“Educare in bellezza con l’arte”: è la scommessa di Ciofs Scuola – associazione Figlie di Maria Ausiliatrice -, che propone un corso di formazione di 20 ore con visite artistico-culturale  per docenti ed educatori, ma anche per studenti e laureati in discipline umanistiche, storico-artistiche, archeologiche e museali. Gli incontri, nella sede di via San Saba, inizieranno il 13 marzo per concludersi il 4 aprile.

Le lezioni, spiegano dal Ciofs, saranno articolare in lezioni frontali e in project work per sviluppare il tema del «valore educativo dell’arte» e «l’universo simbolico dal paleocristiano al XIII secolo». Tre i laboratori previsti. Il primo, sul “linguaggio del bello”, svilupperà «la narrazione dell’arte cristiana nei cicli di affreschi e nelle miniature del Trecento: Umanesimo e cultura da Masaccio a Raffaello», il secondo su “Vedere e narrare”, invece, la “realtà e meraviglia nell’arte tra Seicento e Settecento. Astrazione e concetto: due vie della contemporaneità. Il terzo laboratorio è incentrato sui “percorsi educativi con le immagini digitali” e offrirà «strumenti e competenze».

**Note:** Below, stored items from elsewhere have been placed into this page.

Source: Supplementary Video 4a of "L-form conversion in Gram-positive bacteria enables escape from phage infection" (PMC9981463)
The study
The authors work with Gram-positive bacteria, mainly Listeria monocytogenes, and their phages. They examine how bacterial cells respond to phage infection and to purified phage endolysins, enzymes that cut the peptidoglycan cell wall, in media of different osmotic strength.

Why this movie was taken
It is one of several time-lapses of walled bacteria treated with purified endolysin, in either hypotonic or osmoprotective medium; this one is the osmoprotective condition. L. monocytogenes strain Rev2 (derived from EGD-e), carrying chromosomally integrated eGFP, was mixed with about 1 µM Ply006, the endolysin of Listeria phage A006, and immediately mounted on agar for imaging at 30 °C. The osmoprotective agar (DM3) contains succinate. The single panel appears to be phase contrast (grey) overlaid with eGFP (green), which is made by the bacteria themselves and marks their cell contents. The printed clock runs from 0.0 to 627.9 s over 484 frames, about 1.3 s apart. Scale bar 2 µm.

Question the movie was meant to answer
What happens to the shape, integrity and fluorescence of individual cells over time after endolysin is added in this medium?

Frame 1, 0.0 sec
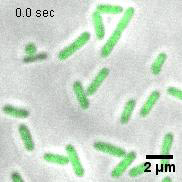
Each Listeria rod is a pressurised bag of cytoplasm held in shape by a thick, cross-linked peptidoglycan wall. The membrane alone cannot bear turgor, so the wall normally takes the load and fixes the rod form. Ply006, added from outside, can reach this exposed Gram-positive wall directly and cut it. In dilute medium, a weakened wall usually means the membrane bursts. Here succinate in the agar lowers the osmotic difference, so the experiment asks whether a cell can lose its wall and survive as an intact, probably spherical, body. Cytosolic eGFP reports integrity: it should stay while the membrane is sealed and vanish quickly if the membrane ruptures.

At clock zero nearly all cells are still intact, with straight sides, rounded poles, lengths of about 2 µm and eGFP filling them from end to end. The longest, about 4 µm, may be two daughters not yet separated. One cell is probably already breached, since the enzyme was added before imaging: a round body about 0.8 µm wide and full of eGFP sits on the side of a thin rod that is dim in eGFP but still dark in phase. That is how a rod would look while its membrane and cytoplasm push out through a side gap, although two separate cells in contact would look alike in a single frame. Elsewhere, any cutting under way has not yet visibly breached the wall.

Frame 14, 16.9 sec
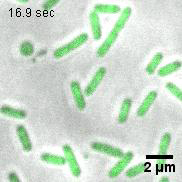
One cell is escaping from its cut wall as an intact sphere. The round body grows from roughly 0.8 to 0.95 µm across while the dim rod beside it shrinks to a faint short piece and a dot. This gain and loss together show cytoplasm moving from the rod into the sphere, most likely through a breach in its side wall. Ply006 presumably opened a local gap, and remaining turgor pushed the membrane out; freed from the wall, it rounds up. The transfer is gradual for about 13 s, then the near half of the rod empties into the sphere within two or three seconds and the remnant looks separate by 16.9 s. eGFP stays in the sphere, so its membrane has sealed or never opened, as osmotic support would allow.

The other cells keep rod shape and eGFP, so breaching is not synchronous. A new rod beside the short, pivoting one drifted or swam in; neither has divided.

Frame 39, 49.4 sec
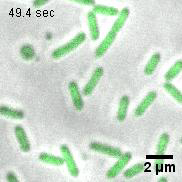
The escaped sphere is holding together without a rod-shaped wall for at least 30 s. It stays about 1 µm across and keeps its eGFP, so its membrane is sealed and it is neither swelling toward lysis nor visibly leaking. A 1 µm sphere has roughly the volume of a typical rod here, consistent with most of the cell's contents having moved into it. Succinate probably keeps water influx low enough for the bare or nearly bare membrane to cope.

The remnant has now separated completely: between about 22 and 27 s it moves away and becomes a compact dark dot, which then stays put. It may be a wall fragment turned on end, or a small vesicle with some trapped cytoplasm.

The other cells remain straight rods, so their walls still carry the load despite the same enzyme, perhaps because cutting has not yet reached a critical local gap. Their slight shared dimming fits bleaching or focus better than leakage.

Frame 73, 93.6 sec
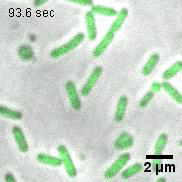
Two more cells lose the rod form, by different routes, within about 3 s of each other. The long, dim rod touching its neighbour fails in a single 1.3 s step, between 72.8 and 74.1 s, becoming an irregular bulky body with no rod left visible. At 93.6 s it is about 1.2 µm wide and still not round, so residual wall may be holding part of it. Its eGFP remains, so the membrane did not rupture widely. Its volume is close to that of the rod it came from, so little water need have entered: the wall gave way and the same cytoplasm took a new shape.

The second cell instead pushes a bright, 0.7 µm bleb from one pole, starting at about 75 s, while its rod portion shortens, thins and dims. Ply006 has probably opened a local polar gap through which the membrane, carrying eGFP, is extruding; the rest of the wall still shapes the remainder. The bleb stops widening within a few seconds and stays attached, with transfer incomplete.

The first sphere persists, still fluorescent, and the dot left by its rod drifts back toward it. Most other cells remain rods.

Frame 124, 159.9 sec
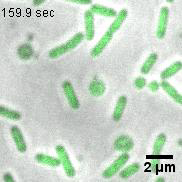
Wall failure is spreading cell by cell, and each breached cell relaxes into sealed, eGFP-containing spheres. One of the paired central rods is a normal rod at 94.9 s and a sphere of about 1 µm at 96.2 s, leaving a faint fragment that settles back against it. The sphere's volume is close to the rod's. So abrupt a switch after a long period of normal shape suggests that Ply006 weakens the wall unseen until a gap opens, then membrane tension quickly rounds the released protoplast.

The blebbing cell ends differently: at about 107 s its shortened rod portion does not drain into the bleb but rounds within one or two frames into a second sphere, and both then persist. At about 0.7 and 0.8 µm, the two together hold roughly the volume of the original rod. The membrane neck probably pinched and resealed, splitting the cytoplasm with little loss. The former bleb looks less dense in phase, perhaps because it took soluble eGFP but less nucleoid, though focus could contribute.

The bulky body rounds slowly, by about 138–160 s, and widens from about 1.2 to 1.3 µm, so as residual wall yields it has probably taken up water. The first sphere survives, though dimmer than its rod-shaped neighbours.

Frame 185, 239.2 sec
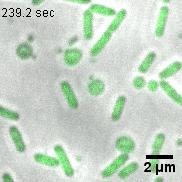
Ply006 has now opened another wall, this time near the middle of the 3 µm rod, and its contents leave through that gap into one sphere. The rod bends slightly before it fails, and at about 179 s a pale bleb emerges from its side, brightening as both halves dim. eGFP seems to leave ahead of denser material: the halves lose fluorescence but stay dark in phase, perhaps because nucleoid and ribosomes squeeze through more slowly. One half has collapsed to a dot by 200 s; the other drains more slowly, leaving a faint fragment by 239 s as the sphere widens by a tenth or more. Both halves feeding one sphere suggests no septum had sealed them apart, although a forming division site could have been the weak point.

A faint small body also appears at the lower pole of the long double rod, possibly a small extrusion, yet the rod keeps its shape.

Earlier spheres retain eGFP without bursting, but the first is no longer constant in size: it widens from about 1.0 to 1.15 µm while walled rods keep their width. Water is probably entering slowly now that no wall resists it. Its paler centre could come from this, from internal rearrangement or from focus.

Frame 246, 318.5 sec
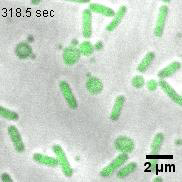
Ply006 now breaches one half of the long double rod, and only that half collapses. At about 268 s a bright bleb bursts from the lower pole, and within some 5 s the lower half has become a bright sphere of about 1 µm and a darker, weakly fluorescent body of about 0.6 µm. The upper half keeps its rod form and its eGFP. A completed septum therefore probably already sealed these two daughters apart, unlike the 3 µm rod whose halves drained into one sphere. The new sphere roughly matches one daughter's volume, so little cytoplasm seems lost; the smaller body may be cytoplasm pinched off or left in residual wall.

The upper daughter is not untouched. It stays straight for about half a minute, then bows gently by 307–318 s, which may be its own wall beginning to yield unevenly.

The breach opened at the pole where the faint body sat, but that body remains behind unchanged, so whether it was an early extrusion at a weak point or unrelated debris is unclear.

The 3 µm rod's last fragment has compacted to a dot. Its sphere now touches the new one without visibly fusing, and none of the established spheres has burst by 318 s. Most other rods still hold their shape.

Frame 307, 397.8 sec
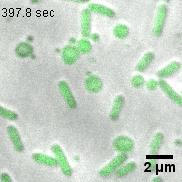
Ply006 has now unwalled the upper daughter of the double rod, the sister that survived the first breach, and its wall yields visibly before it fails. Already bowed at the start of this interval, the cell bends further and stays curved for about a minute with its eGFP retained. Then, between 377 and 378 s, most of its contents burst into a bulb at the lower end; the remaining stub drains within a few seconds and the body is round by about 391 s. Uneven cutting probably let one flank stretch more under turgor, bending the rod until a gap opened, as the slight bend of the 3 µm rod before its breach also suggests. The final release is thus much faster than the weakening. The sisters breached about 110 s apart, which supports a closed septum between them.

The sphere, about 0.9 µm wide at half its peak fluorescence, has a volume close to the rod's, so most cytoplasm was kept and little water has entered yet. No obvious wall remnant stays attached.

The small fluorescent body left by the lower daughter jumps to the end of the neighbouring upright rod as its sister cell collapses, apparently as a separate, sealed vesicle. Touching spheres remain distinct, none has burst, and most remaining rods keep their shape.

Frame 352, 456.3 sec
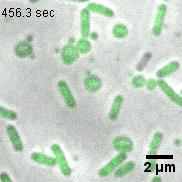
One rod now dies by membrane rupture, the first clear lysis in this movie. Within about 2.6 s, between 400.4 and 403.0 s, the short rod beside the two spheres of the blebbing cell loses all visible eGFP, while its neighbour keeps all of its own, so bleaching cannot explain it. No new sphere of comparable volume appears, so its cytosol was probably released rather than moved into a protoplast. Nothing foretold this: the rod had not widened or bent more than intact rods nearby.

The emptied cell stays rod-shaped but slightly thinner, as expected if turgor was lost while most of the wall survived. Ply006 probably opened a gap too narrow or abrupt for the membrane to squeeze through and reseal, so it tore there. The ghost remains grey, darkest near its poles, suggesting that soluble eGFP escaped while denser material, perhaps nucleoid and ribosomes, was trapped. Its lower half then pales slowly, so some of that material is probably still leaking.

Succinate therefore does not guarantee survival. The established spheres still hold eGFP, and no other rod visibly fails.

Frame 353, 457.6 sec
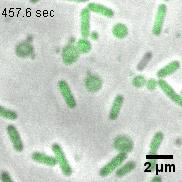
No cell visibly breaches, rounds up or lyses over this 1.3 s. The walled rods keep their form, the eight established spheres keep their outlines and eGFP, and the lysed rod stays an empty, rod-shaped ghost. The slightly darker, softer look of many cells is shared by rods and spheres and fits a small focus change, so it is not evidence of leakage.

The stillness says little about whether the remaining rods resist Ply006. Several earlier rods did lose their form within a single step of this length, so a breach could have shown here; but only a handful of such events are spread over more than seven minutes, so a quiet step is what one expects. Each came after minutes of exposure with most of the rod's shape intact, so a rod that looks normal here may already be weakened. The spheres' stability fits sealed membranes. The touching pair near the top group still shows no clear fusion.

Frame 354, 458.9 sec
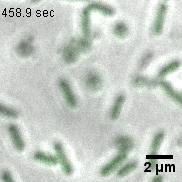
No cell visibly breaches, fuses or lyses in this 1.3 s. Walled rods, spheres and even the empty ghost all blur and darken together, which means a loss of focus rather than a wave of membrane rupture. The one real lysis here emptied a single rod while its neighbours kept their eGFP, whereas now some eGFP signal remains in rods and spheres alike and the rods keep their length and position. The weaker fluorescence therefore cannot be read as leakage, and a small loss from any one sphere would be hidden.

The protoplasts' apparent shrinkage and the merging of touching pairs are equally unreliable, so neither osmotic shrinkage nor fusion is shown. The sphere near the centre of the field switches from a paler to a dark middle within this one step. That favours focus over internal rearrangement for the pale centre noted earlier in the first sphere, and weakens my reading of the bleb's low phase density as missing nucleoid.

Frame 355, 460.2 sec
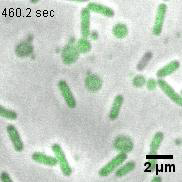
Nothing breached, fused or lysed in this 1.3 s. The eGFP returns at once in every walled rod and in all eight protoplasts as focus recovers, so their membranes had stayed sealed. Leaked protein could not refill the cells this fast. The ghost is the exception: its rod-shaped outline sharpens but stays free of eGFP, confirming that its earlier loss was true membrane rupture.

The protoplasts are again about 0.8–1.4 µm wide, so their apparent shrinkage was not osmotic. The bleb-derived pair shows two separate outlines, and the touching spheres near the top group remain distinguishable, so there is still no sign of fusion.

Most protoplasts look paler than the rods, and the isolated one with wall or membrane fragments attached is the dimmest. Swelling may have diluted its eGFP, or some may have escaped through a brief, resealed tear; bleaching alone would not single it out.

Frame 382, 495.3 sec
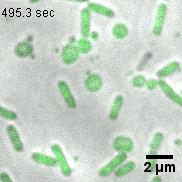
The protoplasts stay sealed: over 35 s all eight keep their eGFP with no clear change in size, and no further rod rounds up or lyses. They are not all at the size at which they formed, however. The isolated central one was about 1.0 µm wide when released and is now about 1.2 µm, while walled rods have kept their width. Water is therefore probably still entering, but slowly enough that the membrane copes, as expected if the succinate medium leaves only a small osmotic difference. Touching spheres still keep separate outlines. The small vesicle beside the upright rod of the top group also holds its eGFP, supporting a pinched-off, sealed body.

The ghost keeps losing material from one end. Its lower half has paled steadily since lysis and by 495 s is clearly thinner and fainter, while the upper pole stays dense. Trapped cytoplasm is probably escaping at the lower end, perhaps as the wall gives way further, though tilt could contribute.

Most protoplasts now match the rods in brightness, so their paleness in my last note was mostly focus; only the isolated first sphere remains dimmer. The rod above the bleb-derived pair looks slightly uneven in outline, possibly early wall weakening.

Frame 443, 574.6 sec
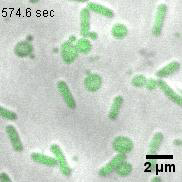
Ply006 is still releasing new protoplasts while it takes apart the wall of the dead cell. The short rod in the group of three at the bottom loses its form between about 508 and 549 s, shortening and becoming irregular before rounding into a sphere about 1.2 µm wide. It keeps its eGFP, so its membrane sealed. The sphere's volume seems to exceed the rod's, suggesting some water uptake unless it is flattened. This release is slower than earlier ones, perhaps because residual wall yielded gradually.

Its longer neighbour now has a broadened, fluorescent upper half while the lower half stays rod-like, so a side breach is probably beginning, though overlap with the new sphere could exaggerate the bulge.

The ghost loses its rod outline between about 536 and 562 s, leaving scattered grey debris. With no turgor or sealed membrane, only the wall remnant held its contents together, so this supports continued wall cutting.

The earlier protoplasts persist without bursting. One rod in the lower pair looks newly kinked, possibly from uneven wall weakening.

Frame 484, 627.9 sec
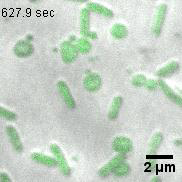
By the end of the recording, the wall-free cells remain sealed: all nine protoplasts persist and keep eGFP, and no further rod rounds up or lyses over these 53 s. The earliest has lasted about ten minutes, so succinate probably lets a membrane survive long after Ply006 has removed its mechanical support. That first protoplast loses sight of its lower attached fragment by about 619 s, perhaps through detachment or further wall digestion, without losing the cell's remaining eGFP.

The touching protoplasts near the top group blur at their contact, but one stays brighter than its less rounded neighbour. Fusion would let soluble eGFP mix within seconds, so their cytoplasms probably remain separate.

The bottom rod's broad upper half does not develop into a bleb, and the kinked rod looks straighter, weakening my earlier suggestions of imminent breach. Many rods still hold their shape, showing that wall failure remains asynchronous, whether from unequal enzyme exposure or differences between walls.

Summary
*Listeria*'s peptidoglycan wall carries turgor and imposes the rod shape. Ply006 presumably weakens it, mostly unseen, until a local gap opens; the membrane then extrudes, reseals and rounds up as a protoplast. One cell was already escaping at 0–17 s. Others breached at 73–75 s (two, one first forming a polar bleb), 95–96 s, 179–200 s (a mid-cell breach, its second half draining until about 239 s) and 268–273 s (the lower daughter of a double rod). The upper daughter bowed from about 307 s, breached at 377–378 s and was round by about 391 s. A last cell rounded slowly at 508–549 s. Eight cells thus gave nine eGFP-containing, mostly round bodies, because the blebbing cell split in two. One rod lysed at 400–403 s, losing eGFP but keeping its shape until its ghost broke up at 536–562 s. No established protoplast burst by 627.9 s, and over a dozen rods kept their shape.

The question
The movie answers clearly for cells that breached: they change from rods to spheres asynchronously and usually stay sealed. Three lost the rod form within one 1.3 s step; others took from a few to tens of seconds. The 0.0, 159.9, 397.8 and 627.9 s frames show protoplasts accumulating and retaining eGFP; the first lasts ten minutes, though dimmer. The 460.2 s frame shows the exception, a rod-shaped ghost without eGFP. The same study's hypotonic movie is a useful contrast: there too rods treated with Ply006 become fluorescent spheres, but these vanish one by one, and none of the bodies fluorescent at the start remains at 536 s. Osmotic support therefore seems to change the protoplasts' survival rather than their formation. The wider answer is still partial: many rods had not breached by the end, there is no enzyme-free movie here, and sealed membranes do not prove viability or regrowth.

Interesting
1. One rod became two sealed spheres (75–108 s), which together hold about the original rod's volume. Wall breach might therefore multiply compartments, perhaps leaving one without a chromosome. The split is fairly certain; DNA content is unknown. Label nucleoid and membrane, then follow each sphere in growth medium.

2. The joined daughters breached about 110 s apart. A closed septum probably isolated their cytoplasms, so one breach spared the sister, whereas both halves of the 3 µm rod drained together. I am moderately confident. Bleach eGFP in one half before adding enzyme, and stain septa.

3. Most protoplasts form at about the parent rod's volume and then enlarge slowly: the first goes from 0.93 µm at 17–94 s to about 1.26 µm at the end, the central one from 1.0 to 1.26 µm, and the bleb-derived pair from about 0.7–0.8 to 0.85–0.95 µm. Walled rods keep their width, and the bulky body stays at 1.3 µm after 160 s, so focus alone does not explain it. Water or succinate is probably entering slowly; flattening could contribute, so confidence is moderate. Measure volumes by confocal membrane imaging while varying succinate or using an impermeant osmolyte.

L’arte in tutte le sue forme, si legge nella presentazione del corso, «permette lo sviluppo di molteplici abilità e competenze, in particolare favorisce lo spirito di osservazione della realtà e la costruzione dell’identità e dei contesti, sviluppa l’immaginazione, la creatività e l’empatia, matura il senso critico e la capacità di interpretare i simboli, sollecita il dialogo, le relazioni e l’inclusività. Consente, infine, di abitare lo spazio che ci circonda in modo consapevole e autentico nel rispetto dei luoghi e della comunità».